По воле ветра - страница 2

Шрифт
Интервал



Ласточки состригают локоны воздуха над водой, а дрозды – силовые жонглёры, расступаясь неуклюже и грузно, мнут крылья, гнут шеи в повороте, ожидая своего выхода. Чуть поодаль, под букетом шиповника, в грим-уборной, щеглы и синицы, в пёстрых нарядах ковёрных. Кто бы знал, хохоча им вослед, как тяжело даётся последняя улыбка.

– Парад – алле! – и сквозь свёрнутую воронкой ладонь, из-под купола вьётся полупрозрачным дымком паутинка лонжи, что не толще паутины лжи. Никогда не знаешь, – подведёт или нет, ведь даже то, что зависит от тебя, от тебя не зависит.

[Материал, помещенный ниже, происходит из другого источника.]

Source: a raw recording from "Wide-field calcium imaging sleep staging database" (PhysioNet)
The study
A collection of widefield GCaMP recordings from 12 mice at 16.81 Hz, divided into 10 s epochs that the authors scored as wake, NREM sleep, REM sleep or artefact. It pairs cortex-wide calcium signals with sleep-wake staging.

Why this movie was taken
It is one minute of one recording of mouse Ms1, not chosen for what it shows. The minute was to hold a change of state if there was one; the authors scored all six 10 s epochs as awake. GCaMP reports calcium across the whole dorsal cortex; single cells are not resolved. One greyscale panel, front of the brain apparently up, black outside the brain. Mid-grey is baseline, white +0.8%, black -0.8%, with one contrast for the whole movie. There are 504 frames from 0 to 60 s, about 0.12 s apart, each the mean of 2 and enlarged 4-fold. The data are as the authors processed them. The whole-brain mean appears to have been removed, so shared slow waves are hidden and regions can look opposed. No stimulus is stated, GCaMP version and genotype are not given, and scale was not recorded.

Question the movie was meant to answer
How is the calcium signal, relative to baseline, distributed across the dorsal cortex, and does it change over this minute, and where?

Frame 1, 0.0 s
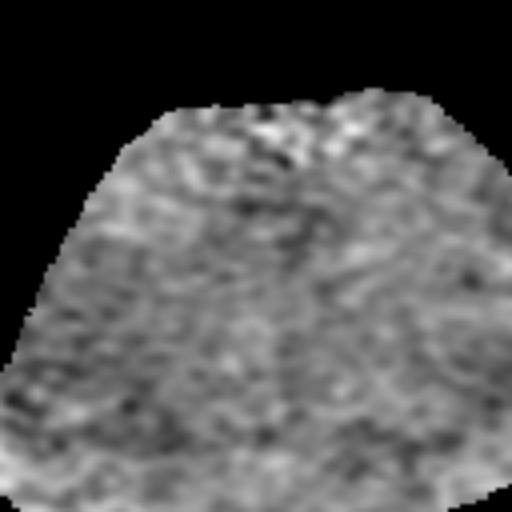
The mouse's dorsal cortex is seen here from above, with frontal and motor areas toward the front, somatosensory cortex at the sides, and retrosplenial and visual cortex behind. Neurons that fire let calcium in, and GCaMP brightens as it binds that calcium. Each point pools many cell bodies, dendrites and axons, so it reports local population activity, smoothed by the sensor's slow decay. In other work, the awake cortex shows shifting, often bilaterally matched activity, driven by thalamic and cortico-cortical input, callosal links, arousal and movement, whereas NREM brings large slow waves. This minute, scored awake throughout with no stimulus stated, probes that spontaneous regional activity.

At this moment no large area is strongly active relative to the rest: most of the cortex sits near baseline in a fine mottle, much of it probably noise. Calcium is modestly low in medial frontal cortex and in posterior patches on both sides, probably visual areas, while the hindmost rim is slightly raised. The strongest contrast, high and low spots side by side near the frontal midline, is too fine-grained to assign to cortical areas and could reflect vessels or motion. Because the whole-brain mean appears to have been removed, "low" means below the rest of the cortex, not necessarily silent.

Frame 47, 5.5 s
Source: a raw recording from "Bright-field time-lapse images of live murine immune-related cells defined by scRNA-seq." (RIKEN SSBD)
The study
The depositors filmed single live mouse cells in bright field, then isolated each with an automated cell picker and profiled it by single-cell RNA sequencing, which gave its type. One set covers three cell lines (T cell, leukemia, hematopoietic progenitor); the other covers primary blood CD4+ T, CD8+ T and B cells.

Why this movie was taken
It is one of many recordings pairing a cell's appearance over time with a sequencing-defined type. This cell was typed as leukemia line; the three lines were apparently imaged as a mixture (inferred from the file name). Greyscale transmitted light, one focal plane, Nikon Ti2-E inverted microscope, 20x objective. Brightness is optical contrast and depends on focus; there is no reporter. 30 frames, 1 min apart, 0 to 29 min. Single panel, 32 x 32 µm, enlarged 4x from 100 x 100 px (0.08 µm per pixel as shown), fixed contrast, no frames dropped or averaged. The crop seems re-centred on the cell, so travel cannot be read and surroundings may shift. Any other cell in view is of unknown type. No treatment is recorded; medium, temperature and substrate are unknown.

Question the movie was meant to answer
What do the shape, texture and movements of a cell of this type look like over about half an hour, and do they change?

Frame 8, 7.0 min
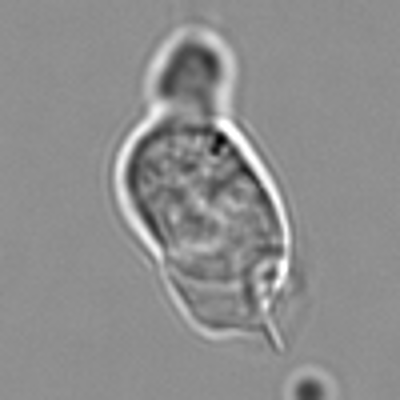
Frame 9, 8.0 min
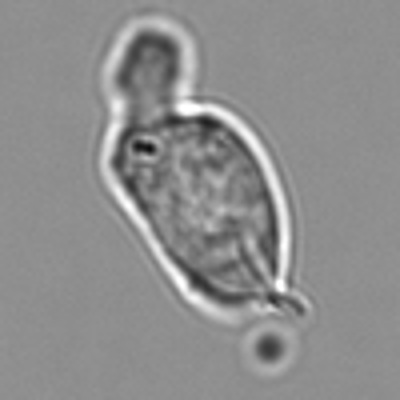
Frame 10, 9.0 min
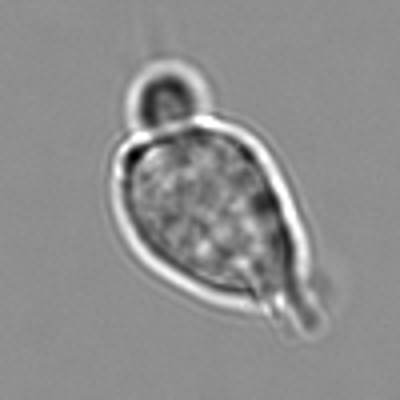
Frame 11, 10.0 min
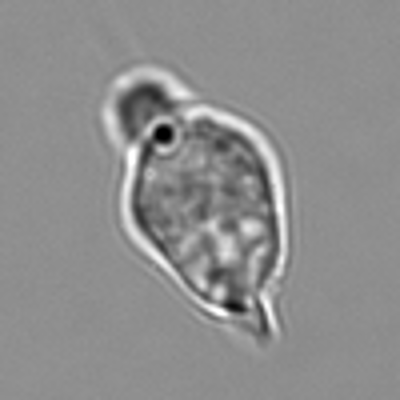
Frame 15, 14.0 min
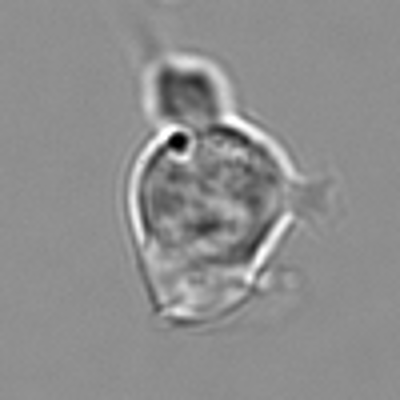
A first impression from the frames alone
Spikes, cones, ridges and sheets may be one free-standing lamella folding, turning edge-on and reopening. Seen: spikes at 5 min, a cone with axial lines at 6 min and a sheet at 7 min; then a forked spike at 11 min, a cone with a long bright ridge reaching deep into the body at 12 min and a ruffled sheet at 13 min. At 23 to 25 min the order runs sheet, spike with ridge, then broad fringe, so the change goes in both directions. Each ridge is continuous with the spike and overlies or underlies the body, which a simple filopodial bundle at the edge would not readily produce. Inference: the front may be a lamella only partly attached to the substrate that flips between face-on and edge-on. Free three-dimensional lamellae are known in crawling leukocyte-like cells. The alternative is separate cycles of actin assembly and collapse.

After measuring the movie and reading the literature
Leukemia cell's front alternates between spikes and sheets
One crawling mouse leukemia cell shows thin sheets at its front in some frames and narrow spikes in others, once with a strong ridge running into the cell; this fits known short-lived membrane sheets, and one picture a minute cannot show whether it is the same sheet folding and reopening.

What this movie cannot decide comes first: whether one sheet folds and reopens needs the same sheet followed in 3D every few seconds, and here there is one plane and one frame per minute.

Seen: the front of this cell alternates between narrow spikes (frames 6, 12, 13, 25) and thin sheets (8, 14-16, 24), and frame 8 shows a sheet with a spike along its side.

The most striking claim was that each ridge runs from the spike into the body. I scored 8 frames. Against 720 radial lines in three round cells, 3 of 8 ridges (frames 12, 13, 25) exceed all lines. Against 912 lines in three moving cells, including spike-free frames of this one, only frame 13 stands out (1 line reaches it); frames 12 and 25 are each matched in 14 of 38 control frames. So one ridge is strong and the claim for every ridge fails. A dark-to-bright change suggesting tilt through focus appears in 2 of 4 ridges tested, and projection over thick cytoplasm could also cause it.

The alternation recurs in 2 of the 5 other movies opened, both leukemia. A clear ridge recurs in 1 of 5: plate8_75 goes from sheet to forked spike with ridge to fan to sheet in frames 8-11. One leukemia cell and two progenitor cells stayed round and show none of it; cell type and motile state cannot be separated.

Is it one lamella? Tip direction stays at 69 ± 11 degrees over frames 4-13 (n = 9), and that persistence favours one structure over brief separate sheets, although a stable cell axis would do the same. Against it, frames 15 and 16 have protrusions at several sites and frames 21 and 22 on opposite sides. In HL-60 cells, lamellae are free-standing, start as linear ridges, live about 60 seconds, and about 75% collapse into filopodia-like lines (PMC5614560, opened). At one frame per minute, successive pictures may show different sheets. Folding and unfurling of ruffles is in print for optogenetically driven epithelial cells (PMC8042924).

Best reading, about 65%: ordinary turnover of leukocyte-type lamellae seen at varied tilt and stages of collapse. Reversible flipping of one sheet, 15%; separate filopodia, 12%; optical artefact for the ridges, 8%. Attachment to the substrate and actin mechanism are untested. Enlargement, halos, saturation and single-plane projection could produce some ridges, but not the spikes and sheets outside the body. The record reports nothing on this and no paper was found. Low interest: a label-free example of known behaviour.

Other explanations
(a) One persistent sheet flipping or folding edge-on and reopening (first reader): 15%. For: steady tip direction over f4-f13; f8 sheet with spike-like border; order runs both ways (f24-26; plate8_75 f8-11). Against: several protrusion sites at once (f15-16), opposite sides in f21-22. Its deciding test, sheet area and identity in 3D, cannot be run; 1 min sampling equals the published sheet lifetime.
(b) True filopodia or retraction fibres separate from the sheets: 12%. For: split thin tips in f6 and f12; 7 of 8 ridge scores are not exceptional among moving cells. Against: the strong f13 and plate8_75 f9 ridges run several µm inward.
(c) Focus, halo or processing artefact makes the ridges: 8%. For: single plane, projection of objects above or below the body, halos, saturation, bicubic enlargement; similar-strength lines occur elsewhere in moving cells. Against: constant background; f13 and plate8_75 f9 are hardly matched by any control line. The spike and sheet outlines themselves lie outside the body and are not explained this way.

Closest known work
Nearest: PMC5614560 (eLife 2017, HL-60, lattice light-sheet; opened, passages and a long section). Same: free-standing lamellar sheets in crawling leukocyte-like cells, interleaved into rosettes; born as linear surface ridges; about 60 s lifespan; about 75% collapse into filopodia-like lines; hard to recognise in 2D. Differs: human neutrophil-like cells, labelled, 3D; passages read do not describe one sheet turning edge-on and reopening. Left as new: only a label-free view in mouse leukemia-line cells; the reversible flip would be new but is untested here.
PMC8042924 (BMC Biol 2021, optogenetic Rac1, RPE1; opened, passages). Same: sheets fold, collapse and unfurl with rotation. Differs: epithelial cells, forced Rac1, dorsal ruffles.
PMC8355319 (Nat Commun 2021, macrophages; opened, passages). Same: curving, colliding ruffles; discusses 'tentpole' spikes with veils. Differs: macropinocytosis.
PMC2538570 (abstract opening only): lamellipodium-to-filopodium transition in vitro.

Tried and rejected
1. Whole-cell line detector: the first version returned no output; the second did not separate this cell from round ones (maximum 124 against 129), which goes against the ridges as an unusual feature, though it probably locked onto outlines and coarse texture.
2. My earlier statement that f12, f13 and f25 ridges are all confirmed rested on round-cell controls only; the moving-cell control leaves f13 alone, so it was narrowed.
3. Sheet area from threshold segmentation: thin sheets partly fell into the body, f7 and f8 split poorly, debris entered f9, f12, f13. Areas not used, so the proposed refutation (sheet area falling to near zero) was not tested.
4. A temporal-order test was not attempted: two or three episodes at 1 min are too few.
5. The plate8_75 f9 score in a check (39) used wrong coordinates, replaced by a check (78).

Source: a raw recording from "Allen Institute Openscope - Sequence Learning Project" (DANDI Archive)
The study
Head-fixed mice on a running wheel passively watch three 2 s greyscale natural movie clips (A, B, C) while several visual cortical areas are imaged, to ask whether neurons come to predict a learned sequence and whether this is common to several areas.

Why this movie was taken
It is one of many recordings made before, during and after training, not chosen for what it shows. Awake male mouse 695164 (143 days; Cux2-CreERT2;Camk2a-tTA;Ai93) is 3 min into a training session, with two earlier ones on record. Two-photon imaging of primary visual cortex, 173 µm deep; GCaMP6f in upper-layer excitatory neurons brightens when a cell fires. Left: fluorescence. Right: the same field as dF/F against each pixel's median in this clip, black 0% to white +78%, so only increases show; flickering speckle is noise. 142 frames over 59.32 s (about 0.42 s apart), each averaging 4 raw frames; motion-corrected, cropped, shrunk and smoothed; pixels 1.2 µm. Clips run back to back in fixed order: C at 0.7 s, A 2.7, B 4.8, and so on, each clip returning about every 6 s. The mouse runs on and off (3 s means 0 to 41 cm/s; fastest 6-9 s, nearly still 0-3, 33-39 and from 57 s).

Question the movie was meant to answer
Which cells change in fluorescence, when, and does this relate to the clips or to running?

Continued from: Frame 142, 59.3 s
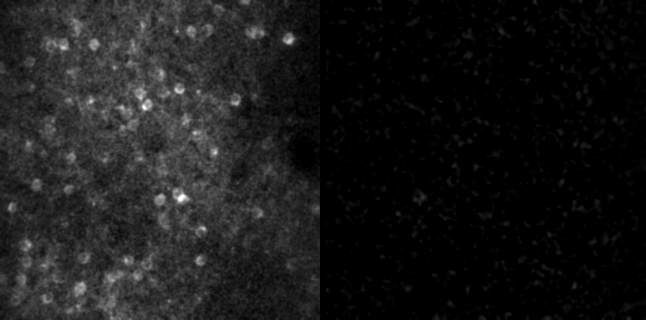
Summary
Layer 2/3 excitatory neurons of V1 integrate visual, recurrent and arousal-related input. Their spikes admit calcium, which GCaMP6f reports over several hundred milliseconds. Throughout this minute they fired sparsely: a few cells burst briefly while most stayed near their medians, but several of the same cells returned at the same moment of a clip. One neuron fired at the end of B (6.7, 12.6, 24.8, 30.7, 48.8, 54.7 s), another about 1 s into B (5.9, 17.7, 29.9, 48.0, 53.9 s), another late in C (8.4, 20.2, 26.5, 50.5, 56.4 s). The second half of A was nearly silent in most cycles. The most intense bursts (42.1-45.9, 49.6, 53.4-54.7 s) filled existing dendrites with calcium, probably through back-propagating spikes. Activity was lowest when the mouse was nearly still.

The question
The movie answers much of it. Clip timing matters: the three neurons above keep to their phases far better than responses shuffled within each cycle would (p<0.001 each), and they are silent in A. The late-B neuron responded in 7 of 10 B clips, with one stray burst in C at 44.2 s. A soma beside the vessel fired early in 4 of 10 C clips (7.6, 25.7, 43.8, 49.6 s), always after C began. Counting the 20 most active cells, about 1.1 were active per frame in B, 0.7 in C and 0.2 in A. Running matters less clearly. The still periods held little firing, and none of these four neurons responded clearly in those at 0-3 and 33-39 s, but speed did not predict activity while the mouse moved, silence came during fast running (8.0 s), and one neuron burst in stillness (36.2 s). One minute with few still periods cannot separate running from arousal.

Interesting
1. A neuron that fires just before C could look like a prediction of C. A recording of the same field a day later, with clips in random order, argues against that: the same soma fired at the end of all nine B clips examined, whether A, B, C or grey followed. I am fairly confident that it follows the content of B. Whether training changed its response needs recordings from before training.

2. Dendritic calcium fades before somatic calcium (42.1-42.9, 44.2-44.6, 53.4-53.9 s). Faster clearance in thin processes is likely; I am fairly sure of the order, less of the cause, since saturation and noise contribute. Faster, unsaturated imaging could test it.

3. A spray of dendrites with no sharp soma lit up 0.4-0.8 s into C at 7.2, 25.2 and 43.3 s, in much the same pattern. It is probably one early-C neuron lying just outside the plane. I am fairly sure of the repeat, less of the single owner; a volume scan could trace the branches to their soma.

Не соблюдая очереди, снуют воробьи-униформисты, выхватывают из-под крыльев препятствия и опору. И ничего не остаётся, как ловить кураж, без которого не пройти не то, что по проволоке, но по жизни даже. А так хочется слышать упругий, гибкий голос шпреха, что снова и снова призывает тебя в манеж.

Шмель бурчит подле поддельного цветного ворса цветка. Его старания тщетны, напрасны. Так может оказаться напрасной жизнь, если пропустить свой выход, зайти не туда.

Ласточки, дрозды, шмели… как бы не так. Сложнее всё, проще. Безутешнее последнего «Прости…»

На живца

В детстве я был весьма любознателен, и умудрялся задавать бабушке по сто вопросов на дню. Чем бы они не была занята, – стиркой в широком голубом тазу или чтением, она каждый раз прерывалась, и, глядя мне в глаза, отвечала понятно и подробно. Деду же удавалось избегать и моих «почему?», и своих ответов на них.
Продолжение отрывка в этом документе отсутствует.